Battiston did not respond to questions about why no notice to riders was provided.
According to the Federal Transit Administration, electrical arcing can happen when stray electrical current leaks from a power cable and “flows along a surface contaminated with carbon dust, rust particles, dirt, and grime, eventually finding a path to ground.”
Electrical arcing can burn cables and track infrastructure, cause explosions, damage railcar components, and endanger passengers with smoke in tunnel situations, according to the FTA. The MBTA attributed a 2019 Red Line derailment to electrical arcing that damaged an axle.
The MBTA statement said Orange Line riders “will continue to experience longer headways of about 15 minutes between trains,” and urged riders to subscribe to T alerts for up-to-date information. The T alerts website did not include any information about the reduced Orange Line service until late Friday afternoon.
“For a public agency responsible for moving thousands of people every day to not communicate about this is unacceptable,” said Stacy Thompson, executive director of LivableStreets Alliance, a public transportation advocacy group. “They’ve already cut service so much that any further cuts dramatically impact a person’s ability to get where they need to go.”

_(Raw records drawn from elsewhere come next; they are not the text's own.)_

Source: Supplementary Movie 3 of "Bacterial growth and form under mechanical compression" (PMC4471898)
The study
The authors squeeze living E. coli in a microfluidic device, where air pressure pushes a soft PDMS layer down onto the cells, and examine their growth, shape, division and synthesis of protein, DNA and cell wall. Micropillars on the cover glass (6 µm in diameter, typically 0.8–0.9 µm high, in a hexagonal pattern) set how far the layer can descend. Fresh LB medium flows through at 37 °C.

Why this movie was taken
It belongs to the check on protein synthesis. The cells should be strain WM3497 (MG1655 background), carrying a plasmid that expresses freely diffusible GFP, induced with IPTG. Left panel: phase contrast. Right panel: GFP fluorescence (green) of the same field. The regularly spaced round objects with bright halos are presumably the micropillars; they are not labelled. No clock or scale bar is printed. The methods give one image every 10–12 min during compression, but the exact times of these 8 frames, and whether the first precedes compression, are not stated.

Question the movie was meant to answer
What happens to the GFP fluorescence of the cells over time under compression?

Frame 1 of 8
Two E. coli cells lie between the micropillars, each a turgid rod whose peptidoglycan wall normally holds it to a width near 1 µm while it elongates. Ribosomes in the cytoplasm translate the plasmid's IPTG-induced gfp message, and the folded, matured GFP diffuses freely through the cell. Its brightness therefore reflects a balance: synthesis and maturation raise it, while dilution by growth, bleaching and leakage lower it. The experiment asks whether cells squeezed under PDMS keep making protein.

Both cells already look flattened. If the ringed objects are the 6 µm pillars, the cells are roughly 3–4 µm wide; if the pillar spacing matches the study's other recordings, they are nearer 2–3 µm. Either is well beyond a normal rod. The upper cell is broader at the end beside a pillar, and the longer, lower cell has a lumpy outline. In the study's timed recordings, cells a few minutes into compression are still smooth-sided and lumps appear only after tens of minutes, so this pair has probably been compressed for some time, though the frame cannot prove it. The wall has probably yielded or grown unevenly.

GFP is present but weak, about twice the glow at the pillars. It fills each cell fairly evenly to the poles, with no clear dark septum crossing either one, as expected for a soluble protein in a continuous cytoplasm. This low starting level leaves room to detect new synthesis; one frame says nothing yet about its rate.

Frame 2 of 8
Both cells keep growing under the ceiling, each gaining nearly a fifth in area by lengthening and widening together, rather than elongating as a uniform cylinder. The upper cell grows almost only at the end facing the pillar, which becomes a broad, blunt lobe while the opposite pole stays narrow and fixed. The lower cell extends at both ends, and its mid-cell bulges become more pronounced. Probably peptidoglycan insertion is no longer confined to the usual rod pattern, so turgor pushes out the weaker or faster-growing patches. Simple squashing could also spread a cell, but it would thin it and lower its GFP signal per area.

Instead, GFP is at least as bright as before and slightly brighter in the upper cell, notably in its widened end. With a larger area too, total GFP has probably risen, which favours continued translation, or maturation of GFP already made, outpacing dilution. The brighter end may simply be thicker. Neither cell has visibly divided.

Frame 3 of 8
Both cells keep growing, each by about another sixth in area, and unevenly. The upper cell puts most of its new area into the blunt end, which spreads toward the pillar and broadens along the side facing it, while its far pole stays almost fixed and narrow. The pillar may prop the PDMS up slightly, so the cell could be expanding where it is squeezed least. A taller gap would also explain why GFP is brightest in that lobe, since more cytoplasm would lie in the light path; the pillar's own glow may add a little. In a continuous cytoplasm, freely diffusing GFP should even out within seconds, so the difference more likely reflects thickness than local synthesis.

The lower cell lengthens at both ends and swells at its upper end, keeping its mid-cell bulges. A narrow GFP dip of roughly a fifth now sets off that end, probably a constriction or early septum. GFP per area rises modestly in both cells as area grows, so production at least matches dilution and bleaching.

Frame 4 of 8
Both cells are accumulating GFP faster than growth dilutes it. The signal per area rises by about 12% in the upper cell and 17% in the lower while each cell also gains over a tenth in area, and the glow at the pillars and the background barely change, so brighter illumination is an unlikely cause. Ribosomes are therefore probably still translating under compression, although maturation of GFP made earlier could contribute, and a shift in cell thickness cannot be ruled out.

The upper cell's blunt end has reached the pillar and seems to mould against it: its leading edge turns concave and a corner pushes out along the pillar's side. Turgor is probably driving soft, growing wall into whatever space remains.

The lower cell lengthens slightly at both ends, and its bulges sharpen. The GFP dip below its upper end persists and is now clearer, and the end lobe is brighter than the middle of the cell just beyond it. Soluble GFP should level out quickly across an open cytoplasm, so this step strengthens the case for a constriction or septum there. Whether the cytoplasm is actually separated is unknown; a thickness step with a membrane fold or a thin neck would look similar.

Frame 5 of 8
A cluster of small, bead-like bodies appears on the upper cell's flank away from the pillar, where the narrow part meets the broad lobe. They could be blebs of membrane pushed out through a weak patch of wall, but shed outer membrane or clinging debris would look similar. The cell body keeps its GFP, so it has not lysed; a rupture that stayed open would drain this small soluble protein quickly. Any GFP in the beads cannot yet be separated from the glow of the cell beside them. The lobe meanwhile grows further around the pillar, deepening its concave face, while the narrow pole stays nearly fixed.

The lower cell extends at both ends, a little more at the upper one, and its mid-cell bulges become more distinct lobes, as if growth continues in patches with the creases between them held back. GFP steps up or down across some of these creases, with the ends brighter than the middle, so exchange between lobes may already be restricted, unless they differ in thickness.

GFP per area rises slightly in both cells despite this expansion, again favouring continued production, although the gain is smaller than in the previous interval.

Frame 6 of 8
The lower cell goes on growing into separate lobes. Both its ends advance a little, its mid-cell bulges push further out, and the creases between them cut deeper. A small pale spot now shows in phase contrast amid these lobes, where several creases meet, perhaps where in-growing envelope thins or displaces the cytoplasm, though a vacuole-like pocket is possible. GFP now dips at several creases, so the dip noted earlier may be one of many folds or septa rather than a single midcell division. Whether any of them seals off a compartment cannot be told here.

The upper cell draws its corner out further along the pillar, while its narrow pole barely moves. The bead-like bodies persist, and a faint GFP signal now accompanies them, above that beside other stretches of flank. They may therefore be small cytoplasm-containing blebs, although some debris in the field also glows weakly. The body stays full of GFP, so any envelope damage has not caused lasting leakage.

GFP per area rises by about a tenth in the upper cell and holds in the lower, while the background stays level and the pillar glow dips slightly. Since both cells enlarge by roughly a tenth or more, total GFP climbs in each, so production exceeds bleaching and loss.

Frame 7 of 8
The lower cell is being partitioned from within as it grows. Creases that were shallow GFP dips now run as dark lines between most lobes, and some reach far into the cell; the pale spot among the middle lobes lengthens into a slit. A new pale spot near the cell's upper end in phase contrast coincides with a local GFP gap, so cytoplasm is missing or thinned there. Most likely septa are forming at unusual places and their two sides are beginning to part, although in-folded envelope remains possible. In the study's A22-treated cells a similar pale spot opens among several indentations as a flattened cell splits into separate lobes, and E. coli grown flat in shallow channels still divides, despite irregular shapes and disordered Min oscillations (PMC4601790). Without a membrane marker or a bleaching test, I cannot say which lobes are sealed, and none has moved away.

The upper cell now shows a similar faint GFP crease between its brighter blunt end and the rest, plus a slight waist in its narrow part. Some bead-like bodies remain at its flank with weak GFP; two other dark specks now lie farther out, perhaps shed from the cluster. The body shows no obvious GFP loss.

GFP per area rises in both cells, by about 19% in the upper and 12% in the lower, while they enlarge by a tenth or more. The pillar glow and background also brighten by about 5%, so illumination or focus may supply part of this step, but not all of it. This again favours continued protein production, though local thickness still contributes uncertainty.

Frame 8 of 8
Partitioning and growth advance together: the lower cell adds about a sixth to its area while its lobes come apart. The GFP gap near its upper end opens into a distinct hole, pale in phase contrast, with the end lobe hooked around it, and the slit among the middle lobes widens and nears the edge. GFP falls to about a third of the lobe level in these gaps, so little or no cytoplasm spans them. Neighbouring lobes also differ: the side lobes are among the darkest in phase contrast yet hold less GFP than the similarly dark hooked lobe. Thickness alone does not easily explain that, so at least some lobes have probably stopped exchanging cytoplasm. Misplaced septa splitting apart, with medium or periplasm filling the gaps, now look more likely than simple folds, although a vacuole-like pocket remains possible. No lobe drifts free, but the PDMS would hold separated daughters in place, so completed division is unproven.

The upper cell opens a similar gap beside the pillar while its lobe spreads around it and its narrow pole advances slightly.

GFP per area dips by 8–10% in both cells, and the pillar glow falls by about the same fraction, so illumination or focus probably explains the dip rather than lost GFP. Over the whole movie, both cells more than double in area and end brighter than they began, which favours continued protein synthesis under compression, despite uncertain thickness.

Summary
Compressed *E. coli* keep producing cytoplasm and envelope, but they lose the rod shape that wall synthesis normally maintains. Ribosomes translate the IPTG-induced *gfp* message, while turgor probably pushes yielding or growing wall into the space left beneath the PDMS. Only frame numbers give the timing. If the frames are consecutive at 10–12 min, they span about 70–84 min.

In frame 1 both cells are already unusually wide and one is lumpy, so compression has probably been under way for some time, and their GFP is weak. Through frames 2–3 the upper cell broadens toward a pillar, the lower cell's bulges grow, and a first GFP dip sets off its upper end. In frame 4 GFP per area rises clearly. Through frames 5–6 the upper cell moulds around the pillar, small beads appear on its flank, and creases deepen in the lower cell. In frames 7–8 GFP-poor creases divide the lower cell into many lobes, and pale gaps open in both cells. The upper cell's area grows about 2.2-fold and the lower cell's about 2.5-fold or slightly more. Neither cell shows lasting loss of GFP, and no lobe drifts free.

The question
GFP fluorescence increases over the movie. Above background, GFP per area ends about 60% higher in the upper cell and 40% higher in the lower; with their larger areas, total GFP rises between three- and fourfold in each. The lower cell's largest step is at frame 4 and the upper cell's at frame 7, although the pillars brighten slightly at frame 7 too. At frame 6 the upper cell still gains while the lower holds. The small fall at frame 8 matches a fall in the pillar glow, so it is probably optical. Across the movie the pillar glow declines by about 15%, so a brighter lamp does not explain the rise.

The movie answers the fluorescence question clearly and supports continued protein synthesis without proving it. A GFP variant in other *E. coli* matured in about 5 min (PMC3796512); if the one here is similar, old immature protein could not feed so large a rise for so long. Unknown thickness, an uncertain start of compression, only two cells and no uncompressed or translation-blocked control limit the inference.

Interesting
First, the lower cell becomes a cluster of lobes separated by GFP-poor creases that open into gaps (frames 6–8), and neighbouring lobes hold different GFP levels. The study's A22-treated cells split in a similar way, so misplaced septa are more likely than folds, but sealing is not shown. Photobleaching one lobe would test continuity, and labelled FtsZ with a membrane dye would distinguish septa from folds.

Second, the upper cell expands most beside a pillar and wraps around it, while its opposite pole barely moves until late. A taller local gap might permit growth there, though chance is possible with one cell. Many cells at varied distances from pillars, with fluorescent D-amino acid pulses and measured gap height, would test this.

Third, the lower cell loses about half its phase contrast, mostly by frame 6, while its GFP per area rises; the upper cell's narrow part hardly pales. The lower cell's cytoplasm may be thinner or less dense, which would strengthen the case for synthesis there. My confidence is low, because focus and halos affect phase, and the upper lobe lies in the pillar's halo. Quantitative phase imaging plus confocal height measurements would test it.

Earlier this year, the MBTA was typically using 15 trains on the Orange Line with scheduled waits between trains of 6 to 11 minutes, according to its website. Then, in response to a finding from the FTA that the agency’s operations control center was dangerously understaffed, the T cut subway service on June 20. The T went down to 10 Orange Line trains with scheduled waits of 8 to 11 minutes.
At the time, the T said the cuts would be in place for the summer as it worked to hire more dispatchers, but the agency has since continued the reduced schedule.
The MBTA shut down the Orange Line from Aug. 19 to Sept. 18 for badly needed track repairs.
On Thursday and Friday, the agency used as few as six trains during rush hour, representing nearly half of the trains needed for the reduced schedule.
Battiston, the MBTA spokesperson, said the agency is working with state and federal safety officials on a return-to-service plan for the older model Orange Line cars if they are needed.
The MBTA has been using only new Orange Line trains since the end of the shutdown. The old cars entered service in 1979-1981 and never received a mid-life overhaul typical of subway cars this old. They reached the end of their lifespan in 2006, but the MBTA waited until 2014 to order their replacements. That order, from a new factory in Springfield, has been mired in safety issues and delays.
CRRC, the Chinese manufacturing company producing the cars, is scheduled to deliver the rest of the new Orange Line cars by summer 2023, the T said in September, about 17 months behind schedule.
Briah Cooley takes the Orange Line from her home in Oak Grove to her job at Massachusetts General Hospital.
After enduring the summer service cuts, the monthlong shut down, and lingering slow zones, Cooley, 23, thought the worst was behind her. Then she showed up to the station Thursday. Rather than endure a 20-plus minute wait in the cold, she opted for the commuter rail.
She is consistently running 10 minutes late for work, she said, meaning her patients have to wait longer than they should.
“It’s very stressful trying to get here on time when the T is not working,” she said.